Your goal —
Below are entries; print them exactly from the first line through the one containing "Frame 23, 0.77 s".

Entries taken from a collection:
——
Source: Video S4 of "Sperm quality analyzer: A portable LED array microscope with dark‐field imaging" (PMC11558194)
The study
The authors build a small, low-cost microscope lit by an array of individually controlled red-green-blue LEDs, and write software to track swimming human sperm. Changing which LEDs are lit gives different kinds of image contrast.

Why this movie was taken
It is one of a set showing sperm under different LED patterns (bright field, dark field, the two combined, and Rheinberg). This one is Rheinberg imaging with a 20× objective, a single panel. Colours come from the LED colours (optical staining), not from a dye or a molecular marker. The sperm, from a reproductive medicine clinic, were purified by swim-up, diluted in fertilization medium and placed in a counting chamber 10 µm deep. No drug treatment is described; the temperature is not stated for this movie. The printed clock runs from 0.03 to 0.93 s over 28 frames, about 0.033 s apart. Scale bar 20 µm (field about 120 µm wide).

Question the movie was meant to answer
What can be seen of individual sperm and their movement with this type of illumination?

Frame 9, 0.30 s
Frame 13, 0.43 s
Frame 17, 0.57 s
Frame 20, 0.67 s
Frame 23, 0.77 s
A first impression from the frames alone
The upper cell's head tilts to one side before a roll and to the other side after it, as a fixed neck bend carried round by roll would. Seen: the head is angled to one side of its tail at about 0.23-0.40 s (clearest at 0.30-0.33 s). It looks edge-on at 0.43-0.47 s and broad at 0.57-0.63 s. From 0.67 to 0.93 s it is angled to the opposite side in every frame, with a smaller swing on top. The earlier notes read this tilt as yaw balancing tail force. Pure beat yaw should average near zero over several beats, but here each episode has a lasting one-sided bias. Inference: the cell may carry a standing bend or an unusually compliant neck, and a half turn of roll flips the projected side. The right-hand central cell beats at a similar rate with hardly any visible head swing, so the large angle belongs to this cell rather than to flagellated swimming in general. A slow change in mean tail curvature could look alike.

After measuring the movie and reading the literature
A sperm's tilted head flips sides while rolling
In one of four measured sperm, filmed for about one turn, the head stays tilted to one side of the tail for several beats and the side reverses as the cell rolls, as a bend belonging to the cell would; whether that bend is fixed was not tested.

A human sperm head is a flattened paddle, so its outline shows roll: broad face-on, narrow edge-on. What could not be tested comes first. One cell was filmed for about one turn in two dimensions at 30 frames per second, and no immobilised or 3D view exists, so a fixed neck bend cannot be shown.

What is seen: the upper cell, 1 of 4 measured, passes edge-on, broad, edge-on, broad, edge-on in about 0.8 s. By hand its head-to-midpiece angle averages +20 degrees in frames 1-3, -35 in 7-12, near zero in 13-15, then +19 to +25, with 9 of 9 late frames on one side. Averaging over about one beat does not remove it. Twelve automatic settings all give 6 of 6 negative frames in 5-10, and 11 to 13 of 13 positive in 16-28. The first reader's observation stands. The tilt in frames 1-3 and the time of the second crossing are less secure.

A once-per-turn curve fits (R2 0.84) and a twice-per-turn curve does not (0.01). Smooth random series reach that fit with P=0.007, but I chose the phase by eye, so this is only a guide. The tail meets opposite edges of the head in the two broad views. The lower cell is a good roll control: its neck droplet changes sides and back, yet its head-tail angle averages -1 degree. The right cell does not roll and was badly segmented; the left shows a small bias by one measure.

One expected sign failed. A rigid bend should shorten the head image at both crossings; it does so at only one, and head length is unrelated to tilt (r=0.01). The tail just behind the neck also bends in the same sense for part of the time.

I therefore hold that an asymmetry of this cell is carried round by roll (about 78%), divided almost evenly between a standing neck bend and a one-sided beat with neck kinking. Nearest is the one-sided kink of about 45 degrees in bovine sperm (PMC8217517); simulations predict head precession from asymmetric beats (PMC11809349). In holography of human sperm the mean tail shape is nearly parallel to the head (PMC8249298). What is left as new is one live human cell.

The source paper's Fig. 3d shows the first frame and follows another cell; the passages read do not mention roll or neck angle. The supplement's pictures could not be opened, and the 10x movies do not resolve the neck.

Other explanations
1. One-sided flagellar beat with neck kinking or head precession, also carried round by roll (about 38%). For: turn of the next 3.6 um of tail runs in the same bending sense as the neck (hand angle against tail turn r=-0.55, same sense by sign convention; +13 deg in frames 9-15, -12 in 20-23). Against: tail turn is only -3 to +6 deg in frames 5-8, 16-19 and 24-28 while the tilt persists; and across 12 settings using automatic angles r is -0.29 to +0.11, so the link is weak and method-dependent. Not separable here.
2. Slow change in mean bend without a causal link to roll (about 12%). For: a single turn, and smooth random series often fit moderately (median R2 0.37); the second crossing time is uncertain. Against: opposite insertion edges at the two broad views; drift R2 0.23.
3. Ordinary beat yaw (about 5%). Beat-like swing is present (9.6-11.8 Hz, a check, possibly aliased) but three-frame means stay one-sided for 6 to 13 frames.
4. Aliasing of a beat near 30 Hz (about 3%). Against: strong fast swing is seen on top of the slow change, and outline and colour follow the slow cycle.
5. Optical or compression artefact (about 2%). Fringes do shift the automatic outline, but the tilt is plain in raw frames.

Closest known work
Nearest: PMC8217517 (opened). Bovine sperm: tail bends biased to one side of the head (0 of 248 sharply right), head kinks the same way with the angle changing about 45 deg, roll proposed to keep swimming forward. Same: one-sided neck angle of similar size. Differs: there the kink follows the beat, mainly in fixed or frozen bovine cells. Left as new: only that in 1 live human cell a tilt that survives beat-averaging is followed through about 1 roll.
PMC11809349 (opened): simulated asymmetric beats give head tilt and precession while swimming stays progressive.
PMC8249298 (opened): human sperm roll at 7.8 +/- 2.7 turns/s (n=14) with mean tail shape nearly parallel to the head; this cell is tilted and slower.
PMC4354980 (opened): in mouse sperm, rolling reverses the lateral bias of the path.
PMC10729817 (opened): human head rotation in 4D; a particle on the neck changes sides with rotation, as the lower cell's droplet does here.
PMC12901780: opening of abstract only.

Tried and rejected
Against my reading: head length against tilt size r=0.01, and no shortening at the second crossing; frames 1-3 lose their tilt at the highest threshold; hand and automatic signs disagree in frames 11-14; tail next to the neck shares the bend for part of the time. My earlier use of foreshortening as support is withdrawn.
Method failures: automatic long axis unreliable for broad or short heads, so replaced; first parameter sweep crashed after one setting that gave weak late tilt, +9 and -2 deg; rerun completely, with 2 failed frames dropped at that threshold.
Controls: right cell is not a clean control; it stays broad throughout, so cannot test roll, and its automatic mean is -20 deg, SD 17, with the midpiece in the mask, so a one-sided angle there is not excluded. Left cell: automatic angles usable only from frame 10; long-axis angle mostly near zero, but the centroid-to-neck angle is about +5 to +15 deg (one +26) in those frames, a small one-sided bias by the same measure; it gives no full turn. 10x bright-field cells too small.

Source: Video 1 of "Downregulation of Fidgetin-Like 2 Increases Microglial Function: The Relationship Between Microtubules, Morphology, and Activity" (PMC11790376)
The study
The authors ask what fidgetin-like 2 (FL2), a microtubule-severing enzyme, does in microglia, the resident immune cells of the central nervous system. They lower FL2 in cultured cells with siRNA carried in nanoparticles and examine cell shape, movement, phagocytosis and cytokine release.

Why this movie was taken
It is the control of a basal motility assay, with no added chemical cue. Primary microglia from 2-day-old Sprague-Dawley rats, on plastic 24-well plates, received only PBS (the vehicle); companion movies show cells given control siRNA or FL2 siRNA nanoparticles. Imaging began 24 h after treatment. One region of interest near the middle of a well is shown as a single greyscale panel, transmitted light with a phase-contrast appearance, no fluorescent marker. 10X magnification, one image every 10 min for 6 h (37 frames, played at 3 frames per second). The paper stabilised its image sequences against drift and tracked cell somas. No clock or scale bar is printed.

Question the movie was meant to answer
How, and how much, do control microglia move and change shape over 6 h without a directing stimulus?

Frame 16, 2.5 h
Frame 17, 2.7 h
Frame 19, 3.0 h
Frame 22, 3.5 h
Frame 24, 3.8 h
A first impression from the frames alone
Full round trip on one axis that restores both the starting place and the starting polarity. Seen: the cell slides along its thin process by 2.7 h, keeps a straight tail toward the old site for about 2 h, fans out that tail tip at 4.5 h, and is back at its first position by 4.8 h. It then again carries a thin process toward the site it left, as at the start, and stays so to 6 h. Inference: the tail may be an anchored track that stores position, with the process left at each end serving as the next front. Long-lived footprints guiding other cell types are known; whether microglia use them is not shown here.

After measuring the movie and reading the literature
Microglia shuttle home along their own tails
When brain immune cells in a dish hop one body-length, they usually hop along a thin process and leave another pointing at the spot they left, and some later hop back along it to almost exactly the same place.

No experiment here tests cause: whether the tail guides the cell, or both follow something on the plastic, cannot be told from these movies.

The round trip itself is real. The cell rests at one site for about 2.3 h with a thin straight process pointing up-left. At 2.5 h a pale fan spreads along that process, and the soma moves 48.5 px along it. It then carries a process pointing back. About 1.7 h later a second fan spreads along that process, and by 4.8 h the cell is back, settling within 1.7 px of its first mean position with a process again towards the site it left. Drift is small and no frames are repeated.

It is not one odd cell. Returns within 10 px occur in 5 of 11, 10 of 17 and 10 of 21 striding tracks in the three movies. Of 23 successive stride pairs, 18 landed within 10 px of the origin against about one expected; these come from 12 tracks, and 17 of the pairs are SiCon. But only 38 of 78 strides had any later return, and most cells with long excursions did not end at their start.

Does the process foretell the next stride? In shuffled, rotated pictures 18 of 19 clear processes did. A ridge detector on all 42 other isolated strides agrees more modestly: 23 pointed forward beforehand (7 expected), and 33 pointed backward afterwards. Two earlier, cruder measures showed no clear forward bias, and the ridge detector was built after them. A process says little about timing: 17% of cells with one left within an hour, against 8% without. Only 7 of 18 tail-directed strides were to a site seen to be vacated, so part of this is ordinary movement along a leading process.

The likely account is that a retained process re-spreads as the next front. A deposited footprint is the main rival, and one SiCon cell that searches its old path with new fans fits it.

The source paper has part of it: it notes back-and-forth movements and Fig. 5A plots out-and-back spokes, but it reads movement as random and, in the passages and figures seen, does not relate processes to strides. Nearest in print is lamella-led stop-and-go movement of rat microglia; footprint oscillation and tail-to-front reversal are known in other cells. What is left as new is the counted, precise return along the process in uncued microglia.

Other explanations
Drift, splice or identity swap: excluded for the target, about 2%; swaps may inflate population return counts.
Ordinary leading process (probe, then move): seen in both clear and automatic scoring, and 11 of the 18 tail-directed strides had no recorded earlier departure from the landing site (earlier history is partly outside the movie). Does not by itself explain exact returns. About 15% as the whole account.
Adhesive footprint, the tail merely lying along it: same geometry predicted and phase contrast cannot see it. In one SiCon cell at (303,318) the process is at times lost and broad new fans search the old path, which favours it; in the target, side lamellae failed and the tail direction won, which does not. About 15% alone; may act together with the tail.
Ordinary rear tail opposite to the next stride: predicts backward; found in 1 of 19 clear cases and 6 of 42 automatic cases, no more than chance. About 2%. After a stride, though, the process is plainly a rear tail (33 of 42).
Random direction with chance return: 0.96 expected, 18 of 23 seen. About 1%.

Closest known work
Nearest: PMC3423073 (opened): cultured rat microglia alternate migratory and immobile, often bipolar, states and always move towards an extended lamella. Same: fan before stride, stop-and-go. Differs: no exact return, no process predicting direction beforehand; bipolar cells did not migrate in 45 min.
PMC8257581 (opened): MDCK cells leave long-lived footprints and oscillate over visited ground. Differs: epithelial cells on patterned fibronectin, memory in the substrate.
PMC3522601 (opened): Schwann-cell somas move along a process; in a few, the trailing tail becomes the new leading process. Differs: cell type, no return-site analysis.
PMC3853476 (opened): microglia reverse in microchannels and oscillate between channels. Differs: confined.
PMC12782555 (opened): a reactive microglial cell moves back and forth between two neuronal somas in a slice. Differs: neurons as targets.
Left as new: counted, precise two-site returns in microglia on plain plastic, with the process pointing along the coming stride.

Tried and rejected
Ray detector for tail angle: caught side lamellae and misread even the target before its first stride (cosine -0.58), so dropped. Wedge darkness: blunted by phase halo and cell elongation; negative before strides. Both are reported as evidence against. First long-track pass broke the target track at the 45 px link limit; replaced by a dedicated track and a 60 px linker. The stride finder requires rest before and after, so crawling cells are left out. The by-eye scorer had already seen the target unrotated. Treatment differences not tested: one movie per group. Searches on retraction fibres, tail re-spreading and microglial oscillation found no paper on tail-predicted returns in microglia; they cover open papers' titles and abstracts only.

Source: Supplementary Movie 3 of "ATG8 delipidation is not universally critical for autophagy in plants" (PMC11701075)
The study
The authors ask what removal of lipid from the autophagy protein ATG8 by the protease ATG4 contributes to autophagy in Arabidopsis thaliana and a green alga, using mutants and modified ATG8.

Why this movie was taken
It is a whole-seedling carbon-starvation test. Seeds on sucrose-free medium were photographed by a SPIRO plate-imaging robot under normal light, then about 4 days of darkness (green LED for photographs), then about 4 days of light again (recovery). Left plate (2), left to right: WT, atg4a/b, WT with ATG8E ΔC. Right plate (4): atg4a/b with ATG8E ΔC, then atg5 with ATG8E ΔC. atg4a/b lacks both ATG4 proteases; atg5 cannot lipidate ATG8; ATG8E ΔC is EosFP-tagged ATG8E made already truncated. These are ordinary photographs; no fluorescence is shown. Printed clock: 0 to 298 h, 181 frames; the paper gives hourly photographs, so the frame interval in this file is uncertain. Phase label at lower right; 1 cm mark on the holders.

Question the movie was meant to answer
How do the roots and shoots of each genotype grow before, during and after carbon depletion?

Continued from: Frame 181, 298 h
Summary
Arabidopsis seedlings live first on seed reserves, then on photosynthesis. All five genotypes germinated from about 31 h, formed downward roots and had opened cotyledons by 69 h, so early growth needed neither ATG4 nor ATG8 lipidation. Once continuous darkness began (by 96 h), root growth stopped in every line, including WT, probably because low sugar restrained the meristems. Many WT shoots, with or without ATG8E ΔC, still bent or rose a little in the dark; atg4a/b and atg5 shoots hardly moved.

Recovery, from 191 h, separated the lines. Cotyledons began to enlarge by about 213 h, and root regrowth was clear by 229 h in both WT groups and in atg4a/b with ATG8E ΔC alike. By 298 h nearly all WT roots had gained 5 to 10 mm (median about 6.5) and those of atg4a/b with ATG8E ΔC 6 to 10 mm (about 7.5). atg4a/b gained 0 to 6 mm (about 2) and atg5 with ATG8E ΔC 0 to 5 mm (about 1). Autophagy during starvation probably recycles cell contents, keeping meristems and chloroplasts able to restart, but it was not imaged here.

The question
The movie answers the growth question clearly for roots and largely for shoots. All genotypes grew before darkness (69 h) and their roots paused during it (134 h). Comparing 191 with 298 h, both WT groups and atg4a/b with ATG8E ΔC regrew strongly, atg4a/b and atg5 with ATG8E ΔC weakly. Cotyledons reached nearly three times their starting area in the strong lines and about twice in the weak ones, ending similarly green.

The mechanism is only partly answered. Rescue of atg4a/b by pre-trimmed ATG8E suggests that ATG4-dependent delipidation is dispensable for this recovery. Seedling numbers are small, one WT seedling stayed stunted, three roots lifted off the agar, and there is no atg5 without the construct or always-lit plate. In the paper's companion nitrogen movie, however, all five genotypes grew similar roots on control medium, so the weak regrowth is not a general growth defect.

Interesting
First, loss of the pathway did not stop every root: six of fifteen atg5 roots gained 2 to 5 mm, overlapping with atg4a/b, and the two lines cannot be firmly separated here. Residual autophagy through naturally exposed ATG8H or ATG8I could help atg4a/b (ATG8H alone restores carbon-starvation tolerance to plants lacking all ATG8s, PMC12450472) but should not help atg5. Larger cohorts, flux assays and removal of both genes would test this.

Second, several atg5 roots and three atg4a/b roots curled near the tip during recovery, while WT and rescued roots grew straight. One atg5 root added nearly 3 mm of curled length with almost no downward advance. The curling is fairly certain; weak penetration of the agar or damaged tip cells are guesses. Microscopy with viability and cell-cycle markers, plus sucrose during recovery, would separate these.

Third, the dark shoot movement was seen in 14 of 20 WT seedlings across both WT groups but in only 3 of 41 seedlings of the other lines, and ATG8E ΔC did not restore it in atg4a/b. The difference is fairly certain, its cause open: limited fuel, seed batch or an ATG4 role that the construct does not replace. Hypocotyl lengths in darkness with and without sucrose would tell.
——
Answer box —
Source: Video S4 of "Sperm quality analyzer: A portable LED array microscope with dark‐field imaging" (PMC11558194)
The study
The authors build a small, low-cost microscope lit by an array of individually controlled red-green-blue LEDs, and write software to track swimming human sperm. Changing which LEDs are lit gives different kinds of image contrast.

Why this movie was taken
It is one of a set showing sperm under different LED patterns (bright field, dark field, the two combined, and Rheinberg). This one is Rheinberg imaging with a 20× objective, a single panel. Colours come from the LED colours (optical staining), not from a dye or a molecular marker. The sperm, from a reproductive medicine clinic, were purified by swim-up, diluted in fertilization medium and placed in a counting chamber 10 µm deep. No drug treatment is described; the temperature is not stated for this movie. The printed clock runs from 0.03 to 0.93 s over 28 frames, about 0.033 s apart. Scale bar 20 µm (field about 120 µm wide).

Question the movie was meant to answer
What can be seen of individual sperm and their movement with this type of illumination?

Frame 9, 0.30 s
Frame 13, 0.43 s
Frame 17, 0.57 s
Frame 20, 0.67 s
Frame 23, 0.77 s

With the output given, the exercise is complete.